Alternative punishment is the vogue reform label for such plans. In the past few years they have been experimentally launched in many states, among them Oregon, Kansas, Oklahoma and Minnesota. The idea is to penalize offenders by compelling them to make restitution to their victims and the community that they have offended. Mississippi, for example, has set up four restitution centers into which thieves have been released from prisons. They pay the state a nominal $5 a day for room and board while they work to pay back the people they stole from. Success? Says State Corrections Commissioner John Watkins: "We hope ultimately that almost all property offenders will start off at these institutions."

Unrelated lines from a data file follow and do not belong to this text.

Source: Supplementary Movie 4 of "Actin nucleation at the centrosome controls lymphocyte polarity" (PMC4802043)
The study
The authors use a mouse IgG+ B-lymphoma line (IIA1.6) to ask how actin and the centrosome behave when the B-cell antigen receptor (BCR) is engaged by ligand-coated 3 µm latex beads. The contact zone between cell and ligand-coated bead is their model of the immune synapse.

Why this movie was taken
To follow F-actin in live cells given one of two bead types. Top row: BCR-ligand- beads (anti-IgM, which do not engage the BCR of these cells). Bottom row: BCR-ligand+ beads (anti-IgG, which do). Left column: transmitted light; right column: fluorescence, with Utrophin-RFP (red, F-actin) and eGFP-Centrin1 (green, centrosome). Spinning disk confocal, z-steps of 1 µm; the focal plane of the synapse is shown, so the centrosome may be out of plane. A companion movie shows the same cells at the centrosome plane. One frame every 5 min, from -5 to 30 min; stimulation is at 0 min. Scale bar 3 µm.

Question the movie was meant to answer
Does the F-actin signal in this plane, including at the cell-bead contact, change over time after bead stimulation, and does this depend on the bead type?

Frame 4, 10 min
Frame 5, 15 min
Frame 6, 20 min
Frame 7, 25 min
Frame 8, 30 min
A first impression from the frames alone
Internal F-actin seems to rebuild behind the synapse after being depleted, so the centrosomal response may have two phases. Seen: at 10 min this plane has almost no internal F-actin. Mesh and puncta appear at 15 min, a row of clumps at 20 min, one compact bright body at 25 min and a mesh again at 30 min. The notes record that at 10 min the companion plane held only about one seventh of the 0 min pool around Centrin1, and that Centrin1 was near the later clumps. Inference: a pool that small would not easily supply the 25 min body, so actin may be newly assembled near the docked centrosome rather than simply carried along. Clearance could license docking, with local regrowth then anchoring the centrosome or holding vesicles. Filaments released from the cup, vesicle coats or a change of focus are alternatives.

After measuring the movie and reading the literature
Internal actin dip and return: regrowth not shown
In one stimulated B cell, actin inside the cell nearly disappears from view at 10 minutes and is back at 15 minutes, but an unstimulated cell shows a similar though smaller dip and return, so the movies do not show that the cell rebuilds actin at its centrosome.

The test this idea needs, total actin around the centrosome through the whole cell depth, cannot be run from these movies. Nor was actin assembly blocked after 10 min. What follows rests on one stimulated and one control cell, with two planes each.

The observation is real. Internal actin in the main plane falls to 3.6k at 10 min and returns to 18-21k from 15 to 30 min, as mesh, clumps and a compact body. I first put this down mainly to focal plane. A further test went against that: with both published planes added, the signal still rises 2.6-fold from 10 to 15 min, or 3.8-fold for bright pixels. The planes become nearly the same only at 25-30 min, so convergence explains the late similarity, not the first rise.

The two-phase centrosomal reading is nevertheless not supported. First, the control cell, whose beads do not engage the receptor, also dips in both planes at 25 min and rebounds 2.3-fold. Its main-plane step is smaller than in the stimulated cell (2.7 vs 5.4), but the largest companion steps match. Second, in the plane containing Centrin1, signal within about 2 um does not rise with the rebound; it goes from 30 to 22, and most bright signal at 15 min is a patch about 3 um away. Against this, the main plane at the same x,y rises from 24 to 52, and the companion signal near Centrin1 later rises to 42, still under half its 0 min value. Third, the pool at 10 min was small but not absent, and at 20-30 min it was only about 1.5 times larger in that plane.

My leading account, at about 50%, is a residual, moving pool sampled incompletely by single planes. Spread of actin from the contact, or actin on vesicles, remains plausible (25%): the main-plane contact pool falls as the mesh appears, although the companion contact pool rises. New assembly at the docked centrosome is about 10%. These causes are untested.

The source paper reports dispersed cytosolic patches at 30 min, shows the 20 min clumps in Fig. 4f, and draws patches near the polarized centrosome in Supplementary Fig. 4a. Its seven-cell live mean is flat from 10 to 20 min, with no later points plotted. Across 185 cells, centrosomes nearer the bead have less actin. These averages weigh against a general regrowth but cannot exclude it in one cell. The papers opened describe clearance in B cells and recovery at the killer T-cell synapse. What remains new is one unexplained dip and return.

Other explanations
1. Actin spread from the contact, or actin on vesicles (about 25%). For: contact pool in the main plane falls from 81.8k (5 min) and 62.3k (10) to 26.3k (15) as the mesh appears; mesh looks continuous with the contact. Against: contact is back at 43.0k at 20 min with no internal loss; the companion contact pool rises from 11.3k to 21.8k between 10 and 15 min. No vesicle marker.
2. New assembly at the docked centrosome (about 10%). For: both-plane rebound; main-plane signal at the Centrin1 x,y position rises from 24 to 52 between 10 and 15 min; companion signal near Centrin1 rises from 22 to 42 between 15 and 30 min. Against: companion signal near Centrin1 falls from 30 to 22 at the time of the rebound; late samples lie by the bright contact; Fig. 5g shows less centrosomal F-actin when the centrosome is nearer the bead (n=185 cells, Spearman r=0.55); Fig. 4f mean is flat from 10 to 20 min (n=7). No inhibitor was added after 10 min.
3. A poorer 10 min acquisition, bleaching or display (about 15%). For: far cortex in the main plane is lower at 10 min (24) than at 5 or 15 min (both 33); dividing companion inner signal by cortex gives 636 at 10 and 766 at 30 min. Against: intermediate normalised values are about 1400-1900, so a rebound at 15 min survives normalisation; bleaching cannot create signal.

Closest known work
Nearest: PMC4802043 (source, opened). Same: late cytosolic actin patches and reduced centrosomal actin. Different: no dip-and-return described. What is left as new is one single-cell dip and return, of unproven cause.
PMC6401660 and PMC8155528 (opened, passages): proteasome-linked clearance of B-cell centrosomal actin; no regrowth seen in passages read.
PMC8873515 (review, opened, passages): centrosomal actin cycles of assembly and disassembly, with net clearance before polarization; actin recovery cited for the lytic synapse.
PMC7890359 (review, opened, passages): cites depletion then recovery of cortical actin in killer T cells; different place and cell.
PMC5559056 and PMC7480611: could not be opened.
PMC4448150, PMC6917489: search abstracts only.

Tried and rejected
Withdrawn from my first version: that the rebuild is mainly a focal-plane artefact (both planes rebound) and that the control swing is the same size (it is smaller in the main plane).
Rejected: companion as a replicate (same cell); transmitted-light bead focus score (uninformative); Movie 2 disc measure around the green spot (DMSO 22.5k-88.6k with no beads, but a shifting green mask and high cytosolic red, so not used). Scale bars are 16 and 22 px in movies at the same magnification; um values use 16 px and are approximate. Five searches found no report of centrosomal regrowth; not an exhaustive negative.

Critics of alternative punishment may imagine that it is not truly punitive. But they underrate the pain of being utterly in the power of the state and closely restricted in personal activity. Under such circumstances, there is a decisive loss of liberty. Perhaps society's main gain from alternative punishment is the elimination of the risk of nondangerous offenders being turned vicious by sheer exposure to prison life. The truth is that a great many convicts would offer no violent risk to society if they were at large. Perhaps half of all prisoners are clearly dangerous, though various experts would argue that the percentage is greater or smaller. In any case, it is plain that a significant number could be set free without endangering the public. To find other ways to punish and treat such convicts would at once ease the problem of overcrowding and alleviate a great many pernicious problems related to it.
Much more will be needed before the penal system can be called even tolerable. That day is not likely to come until the public stops thinking of prison as a symbol and begins coldly assessing what prisons can and cannot accomplish. A good deal of expert thought has already been devoted to the question. In 1973, for instance, the National Advisory Commission on Criminal Justice Standards and Goals concluded a sober review with this recommendation: "Prisons should be repudiated as useless for any purpose other than locking away persons who are too dangerous to be allowed at large in a free society."

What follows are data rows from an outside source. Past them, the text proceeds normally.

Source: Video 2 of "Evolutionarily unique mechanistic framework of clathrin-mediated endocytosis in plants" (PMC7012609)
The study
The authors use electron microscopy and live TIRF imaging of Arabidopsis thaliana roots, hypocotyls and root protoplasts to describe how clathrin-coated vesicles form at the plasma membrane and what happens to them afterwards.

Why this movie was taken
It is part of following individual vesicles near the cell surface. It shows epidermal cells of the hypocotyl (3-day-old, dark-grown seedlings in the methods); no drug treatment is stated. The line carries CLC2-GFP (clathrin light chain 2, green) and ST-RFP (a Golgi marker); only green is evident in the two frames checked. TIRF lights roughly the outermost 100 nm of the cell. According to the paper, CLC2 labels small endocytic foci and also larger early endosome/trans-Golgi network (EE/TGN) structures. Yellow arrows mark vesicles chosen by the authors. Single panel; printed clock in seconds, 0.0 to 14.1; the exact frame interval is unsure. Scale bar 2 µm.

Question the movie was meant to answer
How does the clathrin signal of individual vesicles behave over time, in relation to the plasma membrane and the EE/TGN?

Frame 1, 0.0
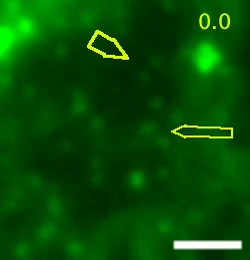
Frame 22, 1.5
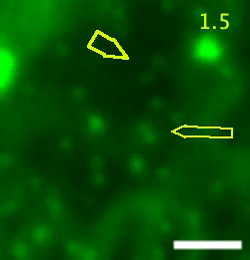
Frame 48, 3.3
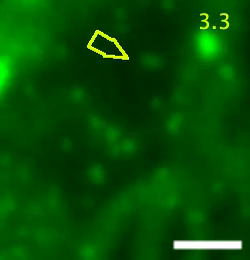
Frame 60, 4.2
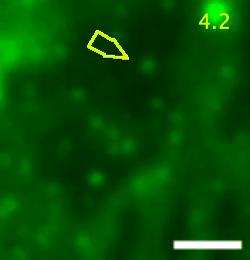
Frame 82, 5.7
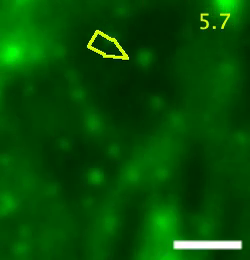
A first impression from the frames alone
One short diagonal line is used repeatedly by clathrin carriers, which pass from one fixed focus to the next. Seen: fixed foci sit in a row. A mobile body slides along the row at 0–2.4 s. A thin streak then joins two of the same foci at about 5.7–6.3 s, which the notes do not mention. A released focus moves along the same line at about 7.8–9.0 s, and a streak about 1 µm long lies on it at 9.6–10.8 s and again near 12.0 s. Inference: the reuse suggests a fixed linear guide beneath the membrane (actin cable, microtubule or ER strand) that holds coats and carries released vesicles between them. A membrane tubule joining the sites is less likely but possible. Chance alignment in a crowded field is the main alternative.

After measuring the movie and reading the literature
Clathrin spots repeatedly follow one short line
In one plant cell, clathrin signal moved three times within nine seconds along the same line of about one micrometre between two nearly stationary clathrin spots, which suggests, but does not show, a shared hidden track such as an actin filament or thin cytoplasmic strand.

Plant clathrin coats form at the cell surface, and the source paper argues that vesicles keep their coat for a time after release and are moved on actin. Is one short line in Video 2 a shared route? What is untested comes first: this movie has no usable filament marker, only one line in one cell was examined, and it was chosen by eye.

The motion itself is real. The file holds 48 distinct images, 0.3 s apart. Three episodes occupy the stretch between foci A and B. A mobile body beside A hesitates, covers B at 1.5 s and emerges beyond it at 2.1 s, leaving B much as it was. At 5.7–6.6 s signal enters from above A, appears as a streak between A and B, and ends as a displaced B. At 7.8 s A itself, still for nearly eight seconds, leaves along the line and overlaps B by 9.0 s. Nearby foci stay in place, and an offset line is nearly empty.

Is this more than crowding? Of 752 equal lines from 28 stationary foci, 51 reached three episodes; leaving out the lane and central foci, 22 of 598 did. From A, only the two lane directions of 36 did so. Yet from B many directions scored as high, and without A's own departure the A–B count is two. Automatic linking missed the early passes. The support is moderate.

A shared guide is the best reading, at about 0.6. Two-way traffic is less certain than I first judged: the clear reversal is short, and the later one may be two unresolved spots. Streaks lasting two or three images are not simply motion blur, so an elongated carrier remains possible. Actin is plausible, at about 0.4, but in three actin movies mobile clathrin spots were not consistently more on actin than stationary ones. The lane skirts a cytoplasm-poor patch, so a thin cytoplasmic strand would also do.

The phrase 'from one fixed focus to the next' is not supported: passage and overlap are seen; docking or fusion is not.

The paper gives the general idea: CCVs on filaments by EM and a model of transport on actin. Repeated use of one lane is not described in what I read; Figures 1, 2 and 4 were not opened. Vesicles carrying myosin XI-K on F-actin are known in Arabidopsis. This is a single example of a known kind of transport, with one open idea: that coats may already lie along their exit route. Fast dual-colour imaging with actin, ER and microtubule markers, plus LatB and oryzalin, would decide.

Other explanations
1. Margin of a thin cytoplasmic layer pressed by the vacuole, with no specific filament: about 0.2. For: lane lies on the dark-patch border; ridge could be cytosolic CLC2. Against: discrete, fast steps on a narrow path.
2. Chance coincidence in a crowded field: about 0.15. For: 51 of 752 lines reach 3 episodes, B has many such directions, line chosen by eye. Against: only lane directions from A reach 3; offset line nearly empty; A itself leaves along it.
3. Elongated carrier, tubule or ER strand joining the sites: about 0.15, overlapping the guide family if ER. For: weak ridge; streaks lasting 2–3 images. Against: at 8.1 s and 11.1 s the line shows separate spots.
4. Microtubule as the guide: about 0.1, within the guide family; untested.
5. Drift or file artefact: under 0.02. Frames repeat (48 distinct of 205), but neighbouring foci stay fixed.
Categories overlap, so the figures do not sum to 1.

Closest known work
Nearest opened: PMC7012609 (source): same cells and marker; coated vesicles proposed to travel on actin after scission. Left as new: several episodes on one line, one carrier passing a near-stationary focus, and a focus leaving along the line used before it.
PMC3432474 (opened passages): myosin XI-K on beads-on-a-string endomembrane vesicles trafficking along F-actin in Arabidopsis; same kind of transport; no clathrin result in the passages returned.
PMC11361644 (opened passages): 2024 review; cites slow uncoating of plant CCVs; no lane reuse in the passages returned.
Abstract openings only: PMC4775215 (yeast endocytic vesicles on actin cables), PMC8745698 and PMC10656550 (actin/myosin and microtubules with CESA carriers), PMC6355705 (plant ER–PM contacts and endocytosis).

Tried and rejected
Pair-of-foci score: the 0.69 for the lane is inflated because B's earlier position lies inside the segment; other windows gave 0.25 and 0.19. Flux along the lane: not used to claim fusion, as background drifts negative after about 8 s; lane total fell from 147 to 107 when A moved at 7.8 s, so conservation was not shown. Automatic linking: found only the 9.9–11.4 s motion in the lane, linking it to (88,114), and missed the early passes; it therefore gives no independent support for the count. Late ridge values in the A–B middle are contaminated by the spot at (88,114). Actin overlap did not separate mobile from stationary spots. The LatB movie was opened but not analysed for lanes.

That idea makes more sense every day. The path to its fulfillment, involving the whole justice system, would no doubt be long, halting and difficult. It might be expensive, but probably less so than building even more prisons. Still, there is no reason to suppose that it would be utterly impossible. After all, America, repelled by bodily punishments such as maiming and branding, invented the penitentiary two centuries ago as a reform. That suggests, if nothing else, that the country might be capable at long last of inventing a sensible use for the thing.